The AGC’s complaint comes while it also pursues contempt of court charges against Li Shengwu, Lee Hsien Yang and Lee Suet Fern’s son.
Li, an assistant professor of economics at Harvard University, has been charged for a private Facebook post where he shared a link to a news article on the Lee family feud with an added comment that said the government is “very litigious” and has a “pliant court system.”
The family split can now even be seen along more political lines. Lee Hsien Yang recently expressed support for Leong Sze Hian, a financial advisor and former president of human rights group Maruah, who the prime minister is personally suing for defamation.
Leong had shared an article on Facebook alleging that Lee Hsien Loong was a key investigation target in Malaysia’s ongoing 1MDB scandal. Although the post had gone viral, Leong is so far the only person being sued by Lee for defamation.

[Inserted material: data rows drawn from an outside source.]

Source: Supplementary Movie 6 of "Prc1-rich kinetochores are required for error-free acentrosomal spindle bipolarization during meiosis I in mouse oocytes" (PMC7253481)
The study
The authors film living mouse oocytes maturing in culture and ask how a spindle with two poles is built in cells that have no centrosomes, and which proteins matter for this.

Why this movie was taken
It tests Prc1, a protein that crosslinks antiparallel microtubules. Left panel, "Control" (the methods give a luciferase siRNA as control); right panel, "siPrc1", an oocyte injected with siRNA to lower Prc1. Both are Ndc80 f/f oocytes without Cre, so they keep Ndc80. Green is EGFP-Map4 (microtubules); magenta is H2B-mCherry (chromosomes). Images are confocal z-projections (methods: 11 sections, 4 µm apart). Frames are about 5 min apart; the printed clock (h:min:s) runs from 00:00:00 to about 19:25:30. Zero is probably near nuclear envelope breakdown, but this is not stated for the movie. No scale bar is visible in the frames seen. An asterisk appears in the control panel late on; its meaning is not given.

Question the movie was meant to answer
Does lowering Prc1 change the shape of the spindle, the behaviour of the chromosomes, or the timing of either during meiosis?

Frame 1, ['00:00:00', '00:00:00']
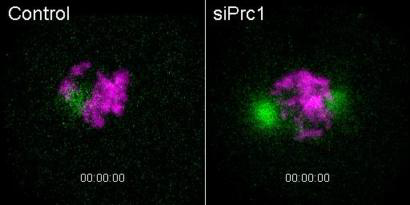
A mouse oocyte has to segregate its 20 bivalents, the paired homologous chromosomes of meiosis I, without centrosomes. In work on these cells, acentriolar microtubule-organizing centres and the chromatin-driven Ran-GTP pathway nucleate microtubules after the nuclear envelope breaks down. Motors such as kinesin-5 then slide antiparallel microtubules apart, and over several hours a ball of microtubules becomes a bipolar spindle. Prc1 crosslinks antiparallel overlaps and, in mitotic cells, is best known for bundling the anaphase midzone. Lowering it therefore asks whether such crosslinks also help build two poles, align chromosomes or set the timing of division. Both oocytes keep Ndc80, so kinetochores should attach normally apart from any effect of Prc1 loss.

Both oocytes are at the very start of assembly, probably close to envelope breakdown: their H2B-marked chromosomes are condensed but irregularly clustered, and neither has a spindle. The control has only a faint EGFP-Map4 patch, lying between the main chromosome mass and a smaller outlying group. The siPrc1 oocyte has two Map4 foci flanking its chromosomes, one much brighter, which are probably microtubule-organizing centres with short asters. Two foci do not yet mean two spindle poles, and the difference between the oocytes may reflect slightly different stages, reporter levels or natural variation rather than Prc1 loss.

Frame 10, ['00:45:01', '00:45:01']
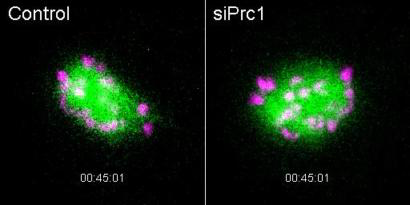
Both oocytes have gone from a few microtubule foci to a dense microtubule mass, and its growth has opened out the chromosome cluster. Until about 15-20 min, EGFP-Map4 is strongest at foci beside the chromosomes. It then spreads among them, by 20 min in siPrc1 and nearer 30 min in the control, probably as chromatin-driven Ran-GTP nucleation adds to output from the organizing centres. The clumped bivalents resolve into compact, separate bodies, many now at the edge of the mass. In other work on mouse oocytes, the growing microtubule ball carries chromosomes to its surface, the step before they form a belt around it.

The bright siPrc1 focus blends into the mass by 40 min, so the two early foci did not simply persist as poles. Lowering Prc1 has not blocked nucleation or chromosome dispersal here. The two masses are about equally long, but the siPrc1 one is about a quarter wider, and the control's has two chromosomes at one end. Neither shows clear poles, and one oocyte each cannot separate Prc1 loss from natural variation or a slightly earlier start.

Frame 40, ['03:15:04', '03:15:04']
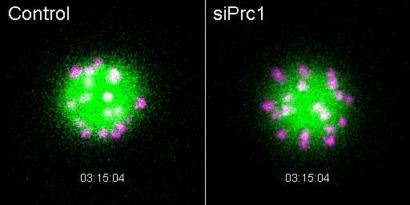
Both oocytes now hold a round, apolar microtubule ball with chromosomes spread mostly around its edge. The control's elongated mass rounds up by about 1 h 10 min to 1 h 35 min, drawing in its two outlying chromosomes, so that early elongation was not a lasting spindle axis. The siPrc1 mass rounds over the same period. Microtubules are probably turning over and being crosslinked in many orientations, with outward sliding not yet aligned along one axis.

From then until almost 3 h the arrangement holds while individual bivalents shift. Most sit at the rim and a few overlie the centre, which fits a surface shell or, especially in the control, a prometaphase belt seen nearly end-on; a projection cannot separate these. By 3 h 15 min the control's bivalents have left part of the rim and its EGFP-Map4 is brighter, which may reflect reorganization or rotation. Lowering Prc1 has not visibly prevented ball formation or chromosome spreading, and neither oocyte shows two poles.

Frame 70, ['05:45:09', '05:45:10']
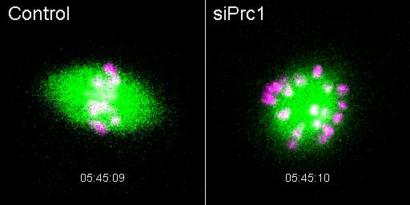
The control oocyte has broken the ball's symmetry and built a bipolar spindle, while the siPrc1 oocyte still shows no clear axis. By 3 h 40 min the control's bivalents lie in a broad band across a still compact microtubule mass, so the change at 3 h 15 min was probably a belt forming or turning edge-on. The band loosens at 4 h 05 min. By 4 h 30 min the mass has lengthened across it, probably because kinesin-5 is sliding aligned antiparallel microtubules apart. Several bivalents are now drawn out along the spindle axis, which suggests kinetochore pulling toward opposite poles. Stragglers then join the equator, giving a narrow plate by 5 h 20 min.

The siPrc1 ball stays round, its bivalents scattered apart from a late cluster at one side. Prc1 may stabilize the overlaps that let sliding become directional, but a spindle seen end-on or normal delay could look similar in this one oocyte.

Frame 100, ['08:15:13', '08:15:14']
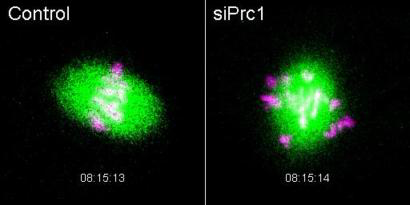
The siPrc1 oocyte now gains a spindle axis, so lowering Prc1 has delayed bipolarization here rather than blocked it. Its mass stays round, with bivalents mostly at the rim, to about 6 h 35 min. The first elongated bivalents appear inside the rim at 6 h 50 min to 7 h, as the mass starts to lengthen; by 7 h 05 min to 7 h 10 min several are stretched in parallel along the same direction and the mass is about 1.4 times as long as wide. That shared orientation suggests their homologous kinetochores are being pulled toward opposite poles. The control reached the same elongation at about 4 h 20 min, so the lag is nearly 3 h. Residual Prc1, or kinesin-5 and other crosslinkers, may suffice, although a spindle rotating from end-on view could contribute.

The new spindle is about 15% shorter than the control's, and alignment is incomplete: compact bivalents remain along its flanks, several outside the dense microtubules, probably without stable end-on attachments.

The control keeps its bipolar spindle. Its bivalents stretch and shift around the equator without separating, so the narrow plate at 5 h 20 min was not a final, static alignment.

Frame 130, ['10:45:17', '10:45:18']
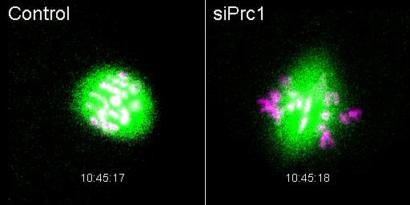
The control oocyte has probably tipped its spindle toward the viewing axis rather than taken it apart. From about 9 h 30 min its EGFP-Map4 outline becomes shorter and rounder, while the bivalents open from a band into separate bodies spread across it, as expected when an equatorial plate is seen increasingly face-on. True shortening with loss of alignment could look similar in projection. No homologues visibly separate into two sets.

The siPrc1 oocyte keeps a spindle axis but does not gather its bivalents into a compact plate. A few central ones stay drawn out along the axis, suggesting tension across homologues, while compact bivalents persist outside the dense microtubules at both flanks. Single bodies also stray to the ends: one lies near or beyond one pole at 9 h 35 min to 10 h 05 min, another beyond the opposite pole at 10 h 20 min to 10 h 30 min, and by 10 h 45 min neither pole has one. Such excursions and returns suggest bivalents attached to one pole only, or not stably. Meanwhile the mass, stubby at 9 h to 9 h 30 min, becomes longer and tapered. Having an axis is therefore not enough: with less Prc1, probably too few stable microtubule bundles capture the peripheral bivalents, although late assembly may contribute.

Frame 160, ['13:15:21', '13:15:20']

When Leong announced that he would countersue the prime minister for allegedly abusing court process, Lee Hsien Yang acknowledged that he was a donor to Leong’s legal fund.
In rekindling the feud, Lee Wei Ling took issue with the timing and motivation of the AGC’s complaint. Even though Lee Suet Fern’s involvement in the will was first raised in 2017, no complaint was filed at that time.
“Lee Kuan Yew, a highly regarded lawyer, never complained about his will. No beneficiary has complained to the Law Society, not even [Lee] Hsien Loong who was advised by Lucien Wong (previously his personal lawyer [and] now [Attorney General]),” Lee Wei Ling wrote on January 6.
“Why therefore this new attack on our father’s will? Why is this being initiated now, and by the AGC, after all this time? Our view is that this action is wholly without merit.”
Attorney General Lucien Wong was appointed to his position in January 2017, having previously served as Lee Hsien Loong’s personal lawyer. The AGC said in its statement that Wong has recused himself in the case, apparently to avoid any conflict of interest.